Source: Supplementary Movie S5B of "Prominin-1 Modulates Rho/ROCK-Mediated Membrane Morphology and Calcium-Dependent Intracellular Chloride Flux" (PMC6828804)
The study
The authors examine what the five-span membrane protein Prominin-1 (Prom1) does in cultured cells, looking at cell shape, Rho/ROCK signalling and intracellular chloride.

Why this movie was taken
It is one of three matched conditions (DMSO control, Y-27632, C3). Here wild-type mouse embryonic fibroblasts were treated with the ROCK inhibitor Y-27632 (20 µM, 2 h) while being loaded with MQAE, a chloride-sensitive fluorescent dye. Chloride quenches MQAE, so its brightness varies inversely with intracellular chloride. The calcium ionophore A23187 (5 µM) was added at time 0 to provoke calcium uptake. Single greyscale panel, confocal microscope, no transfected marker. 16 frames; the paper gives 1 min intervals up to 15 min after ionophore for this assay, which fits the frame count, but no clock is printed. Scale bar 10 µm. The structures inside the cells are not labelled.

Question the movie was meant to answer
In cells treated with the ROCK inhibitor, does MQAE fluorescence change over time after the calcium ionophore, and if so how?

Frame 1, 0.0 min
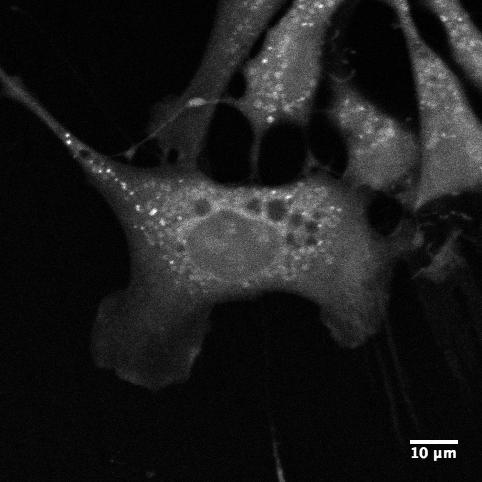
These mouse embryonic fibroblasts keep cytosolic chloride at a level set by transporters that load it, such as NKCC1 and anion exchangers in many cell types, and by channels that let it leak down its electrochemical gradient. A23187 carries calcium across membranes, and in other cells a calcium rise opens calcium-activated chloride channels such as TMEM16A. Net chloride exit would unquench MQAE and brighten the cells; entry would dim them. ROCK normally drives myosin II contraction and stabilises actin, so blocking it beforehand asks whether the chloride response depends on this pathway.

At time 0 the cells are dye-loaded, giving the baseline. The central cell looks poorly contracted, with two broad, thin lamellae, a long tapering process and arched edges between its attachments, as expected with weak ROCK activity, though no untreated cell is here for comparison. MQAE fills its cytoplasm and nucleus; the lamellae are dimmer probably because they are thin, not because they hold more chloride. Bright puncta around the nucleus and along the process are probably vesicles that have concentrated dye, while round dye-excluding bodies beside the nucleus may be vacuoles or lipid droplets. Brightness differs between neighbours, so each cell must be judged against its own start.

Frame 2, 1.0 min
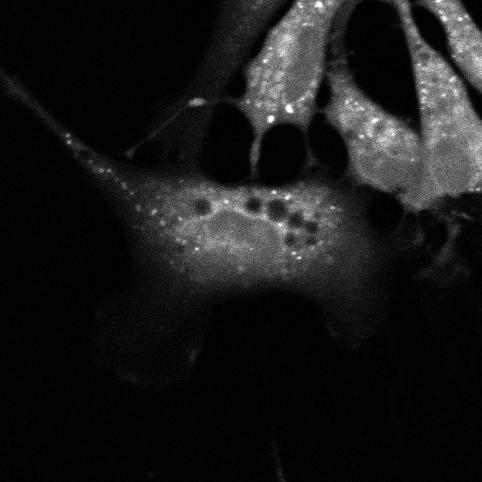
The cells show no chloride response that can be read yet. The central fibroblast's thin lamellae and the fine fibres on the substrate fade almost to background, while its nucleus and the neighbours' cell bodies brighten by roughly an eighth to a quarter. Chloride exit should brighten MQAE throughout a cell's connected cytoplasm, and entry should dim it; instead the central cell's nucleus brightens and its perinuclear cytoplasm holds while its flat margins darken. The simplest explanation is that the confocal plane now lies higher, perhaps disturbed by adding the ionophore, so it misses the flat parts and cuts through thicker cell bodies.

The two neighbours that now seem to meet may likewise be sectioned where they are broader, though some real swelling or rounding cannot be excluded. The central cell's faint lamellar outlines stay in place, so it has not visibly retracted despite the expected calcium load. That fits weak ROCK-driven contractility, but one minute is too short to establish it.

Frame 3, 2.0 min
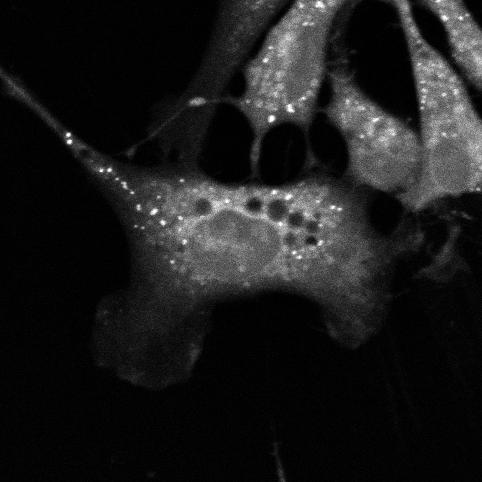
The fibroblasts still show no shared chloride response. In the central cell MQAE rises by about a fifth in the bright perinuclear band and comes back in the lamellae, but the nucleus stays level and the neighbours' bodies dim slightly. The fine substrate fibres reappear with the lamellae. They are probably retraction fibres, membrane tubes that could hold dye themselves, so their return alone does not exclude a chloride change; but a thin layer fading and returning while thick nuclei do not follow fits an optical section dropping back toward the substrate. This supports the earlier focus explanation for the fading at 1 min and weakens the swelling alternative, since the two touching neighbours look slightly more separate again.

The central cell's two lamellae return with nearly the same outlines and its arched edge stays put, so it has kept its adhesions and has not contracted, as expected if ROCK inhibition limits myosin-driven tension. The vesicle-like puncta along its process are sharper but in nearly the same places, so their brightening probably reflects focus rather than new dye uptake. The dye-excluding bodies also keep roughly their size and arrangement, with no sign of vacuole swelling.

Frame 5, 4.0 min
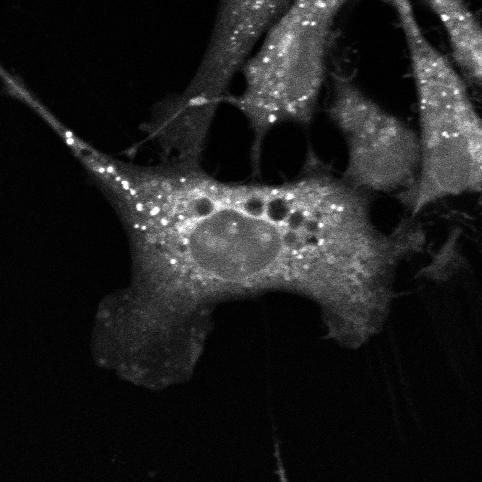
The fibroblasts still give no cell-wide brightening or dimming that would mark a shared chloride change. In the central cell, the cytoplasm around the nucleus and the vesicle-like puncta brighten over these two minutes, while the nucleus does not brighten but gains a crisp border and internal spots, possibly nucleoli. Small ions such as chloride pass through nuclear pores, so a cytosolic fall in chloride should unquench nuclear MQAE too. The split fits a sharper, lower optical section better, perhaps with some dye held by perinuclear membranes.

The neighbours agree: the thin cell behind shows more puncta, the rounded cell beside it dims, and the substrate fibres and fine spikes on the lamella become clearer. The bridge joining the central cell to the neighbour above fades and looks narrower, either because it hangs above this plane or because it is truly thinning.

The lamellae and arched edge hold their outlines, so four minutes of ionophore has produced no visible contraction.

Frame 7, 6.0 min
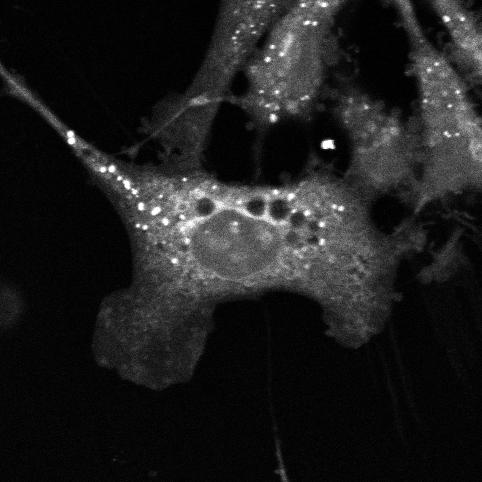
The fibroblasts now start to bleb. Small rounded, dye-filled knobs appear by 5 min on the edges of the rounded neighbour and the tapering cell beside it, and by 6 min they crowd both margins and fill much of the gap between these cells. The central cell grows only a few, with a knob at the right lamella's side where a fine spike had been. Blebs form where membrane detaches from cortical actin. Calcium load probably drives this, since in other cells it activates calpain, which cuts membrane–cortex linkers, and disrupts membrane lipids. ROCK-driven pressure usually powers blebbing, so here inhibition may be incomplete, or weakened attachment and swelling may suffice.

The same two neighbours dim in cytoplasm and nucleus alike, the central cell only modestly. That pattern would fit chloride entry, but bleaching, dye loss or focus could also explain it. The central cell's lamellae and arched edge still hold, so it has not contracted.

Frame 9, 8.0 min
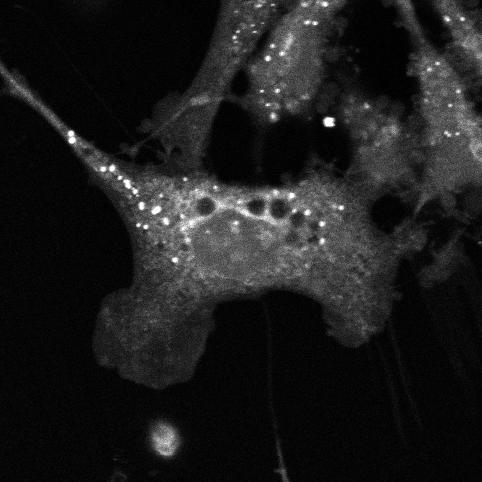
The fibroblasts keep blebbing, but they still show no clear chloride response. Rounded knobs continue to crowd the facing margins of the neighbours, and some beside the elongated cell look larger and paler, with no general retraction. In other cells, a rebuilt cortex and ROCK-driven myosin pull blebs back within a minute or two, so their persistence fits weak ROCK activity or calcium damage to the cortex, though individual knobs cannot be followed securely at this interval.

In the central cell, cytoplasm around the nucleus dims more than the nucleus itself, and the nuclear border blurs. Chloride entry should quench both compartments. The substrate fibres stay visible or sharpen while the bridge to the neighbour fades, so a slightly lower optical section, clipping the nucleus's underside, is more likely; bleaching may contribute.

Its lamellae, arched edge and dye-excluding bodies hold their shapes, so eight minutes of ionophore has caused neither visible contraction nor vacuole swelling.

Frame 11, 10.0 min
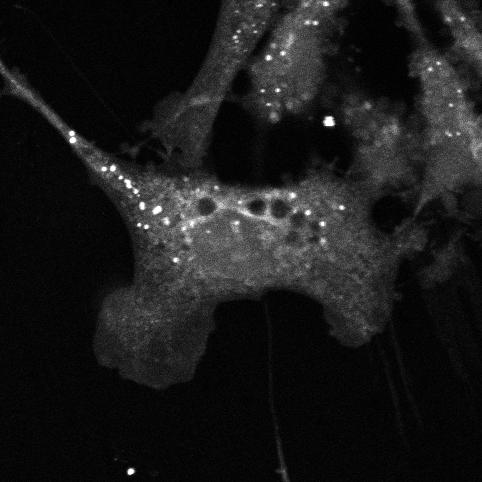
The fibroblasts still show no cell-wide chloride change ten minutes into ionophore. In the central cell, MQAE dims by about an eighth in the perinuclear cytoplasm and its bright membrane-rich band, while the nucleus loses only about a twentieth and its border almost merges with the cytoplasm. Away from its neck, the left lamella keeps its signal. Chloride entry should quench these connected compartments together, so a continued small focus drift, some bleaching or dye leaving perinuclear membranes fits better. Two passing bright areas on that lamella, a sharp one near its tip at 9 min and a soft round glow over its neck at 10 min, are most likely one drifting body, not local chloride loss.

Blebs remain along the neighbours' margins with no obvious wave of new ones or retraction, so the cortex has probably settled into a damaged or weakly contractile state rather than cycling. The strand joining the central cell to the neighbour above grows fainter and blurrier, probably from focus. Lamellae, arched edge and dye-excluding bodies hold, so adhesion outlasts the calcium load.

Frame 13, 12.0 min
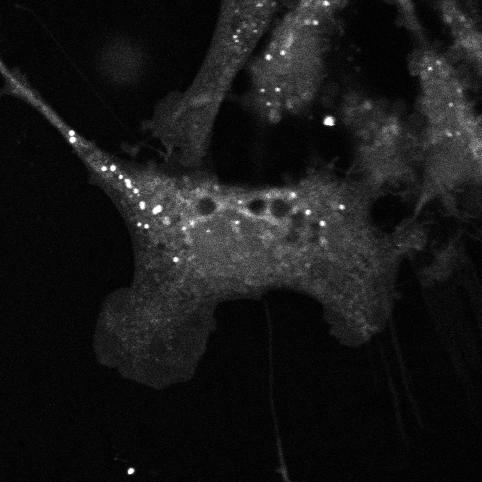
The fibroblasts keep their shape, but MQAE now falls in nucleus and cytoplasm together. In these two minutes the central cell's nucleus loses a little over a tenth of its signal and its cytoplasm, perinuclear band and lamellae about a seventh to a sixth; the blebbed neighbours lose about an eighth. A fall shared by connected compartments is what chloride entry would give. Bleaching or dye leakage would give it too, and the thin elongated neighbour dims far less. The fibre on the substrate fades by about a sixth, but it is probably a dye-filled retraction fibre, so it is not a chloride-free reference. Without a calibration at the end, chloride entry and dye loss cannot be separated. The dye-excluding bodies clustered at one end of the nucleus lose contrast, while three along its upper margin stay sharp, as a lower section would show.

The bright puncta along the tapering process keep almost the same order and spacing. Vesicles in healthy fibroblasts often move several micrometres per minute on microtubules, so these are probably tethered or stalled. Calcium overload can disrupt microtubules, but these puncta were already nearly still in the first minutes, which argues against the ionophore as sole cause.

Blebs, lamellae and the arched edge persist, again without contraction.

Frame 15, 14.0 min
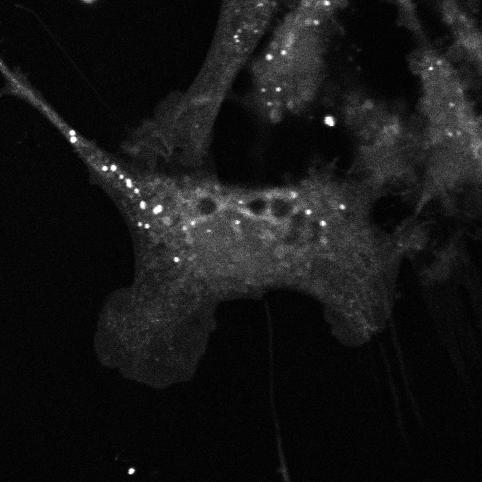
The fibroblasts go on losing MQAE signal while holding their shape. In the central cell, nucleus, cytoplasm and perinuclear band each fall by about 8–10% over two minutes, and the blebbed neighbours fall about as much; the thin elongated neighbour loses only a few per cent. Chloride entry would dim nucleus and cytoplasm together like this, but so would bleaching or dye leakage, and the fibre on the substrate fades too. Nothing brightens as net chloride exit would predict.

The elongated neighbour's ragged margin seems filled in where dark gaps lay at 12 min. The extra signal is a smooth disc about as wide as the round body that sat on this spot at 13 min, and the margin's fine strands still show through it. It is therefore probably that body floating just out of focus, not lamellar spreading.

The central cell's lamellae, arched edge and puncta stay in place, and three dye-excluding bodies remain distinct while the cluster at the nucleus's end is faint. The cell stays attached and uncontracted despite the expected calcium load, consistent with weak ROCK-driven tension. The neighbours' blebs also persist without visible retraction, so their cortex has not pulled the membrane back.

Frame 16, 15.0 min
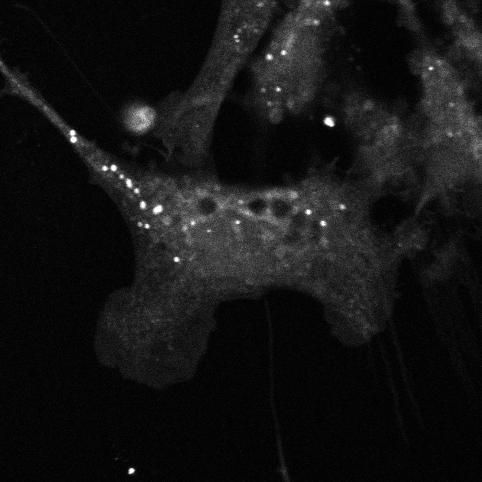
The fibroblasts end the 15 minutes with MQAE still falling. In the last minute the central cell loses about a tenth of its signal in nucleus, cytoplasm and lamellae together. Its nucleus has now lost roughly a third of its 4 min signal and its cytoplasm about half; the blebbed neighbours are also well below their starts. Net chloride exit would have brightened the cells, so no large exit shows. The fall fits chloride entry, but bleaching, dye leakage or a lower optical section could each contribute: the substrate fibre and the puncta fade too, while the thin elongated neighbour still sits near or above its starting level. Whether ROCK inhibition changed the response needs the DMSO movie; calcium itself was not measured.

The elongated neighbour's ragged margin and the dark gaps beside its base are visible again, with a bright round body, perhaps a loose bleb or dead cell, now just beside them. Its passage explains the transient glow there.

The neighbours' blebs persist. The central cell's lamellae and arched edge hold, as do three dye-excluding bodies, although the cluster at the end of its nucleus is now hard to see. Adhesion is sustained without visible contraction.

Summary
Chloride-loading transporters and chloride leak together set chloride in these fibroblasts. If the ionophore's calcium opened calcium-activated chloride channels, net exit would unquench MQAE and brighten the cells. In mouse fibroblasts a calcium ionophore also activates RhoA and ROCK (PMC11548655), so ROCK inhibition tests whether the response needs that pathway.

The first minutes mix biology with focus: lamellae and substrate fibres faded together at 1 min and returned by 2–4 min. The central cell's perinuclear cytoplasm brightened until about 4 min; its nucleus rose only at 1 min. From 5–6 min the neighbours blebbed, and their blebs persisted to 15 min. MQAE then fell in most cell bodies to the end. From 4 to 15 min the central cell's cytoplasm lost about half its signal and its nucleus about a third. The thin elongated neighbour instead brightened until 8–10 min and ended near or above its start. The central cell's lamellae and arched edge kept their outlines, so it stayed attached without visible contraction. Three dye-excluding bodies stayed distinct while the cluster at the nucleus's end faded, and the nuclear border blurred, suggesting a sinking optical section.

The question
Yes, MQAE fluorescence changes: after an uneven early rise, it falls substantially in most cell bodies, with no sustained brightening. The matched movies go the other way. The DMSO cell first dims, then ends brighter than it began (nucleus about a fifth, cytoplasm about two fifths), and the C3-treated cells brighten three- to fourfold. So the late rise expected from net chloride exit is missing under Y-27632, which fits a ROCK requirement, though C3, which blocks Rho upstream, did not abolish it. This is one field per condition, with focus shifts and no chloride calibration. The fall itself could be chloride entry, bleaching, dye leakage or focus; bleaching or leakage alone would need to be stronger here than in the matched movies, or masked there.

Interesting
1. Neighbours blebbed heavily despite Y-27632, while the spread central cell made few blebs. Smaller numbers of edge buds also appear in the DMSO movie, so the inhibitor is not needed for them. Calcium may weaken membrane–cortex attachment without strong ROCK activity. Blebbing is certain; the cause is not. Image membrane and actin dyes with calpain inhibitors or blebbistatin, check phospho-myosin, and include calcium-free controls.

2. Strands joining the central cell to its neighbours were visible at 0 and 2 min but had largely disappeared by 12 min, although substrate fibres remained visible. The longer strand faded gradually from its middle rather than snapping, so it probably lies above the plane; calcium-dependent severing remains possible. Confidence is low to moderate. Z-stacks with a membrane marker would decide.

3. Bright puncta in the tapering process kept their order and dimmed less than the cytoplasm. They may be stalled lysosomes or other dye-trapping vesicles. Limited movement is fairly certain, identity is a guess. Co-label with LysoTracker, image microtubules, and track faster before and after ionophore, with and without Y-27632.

━━━━

#### [Activity]
What is needed is every line of the records above that contains the word "sustained".

#### [Answer section]
The neighbours' blebs persist. The central cell's lamellae and arched edge hold, as do three dye-excluding bodies, although the cluster at the end of its nucleus is now hard to see. Adhesion is sustained without visible contraction.
Yes, MQAE fluorescence changes: after an uneven early rise, it falls substantially in most cell bodies, with no sustained brightening. The matched movies go the other way. The DMSO cell first dims, then ends brighter than it began (nucleus about a fifth, cytoplasm about two fifths), and the C3-treated cells brighten three- to fourfold. So the late rise expected from net chloride exit is missing under Y-27632, which fits a ROCK requirement, though C3, which blocks Rho upstream, did not abolish it. This is one field per condition, with focus shifts and no chloride calibration. The fall itself could be chloride entry, bleaching, dye leakage or focus; bleaching or leakage alone would need to be stronger here than in the matched movies, or masked there.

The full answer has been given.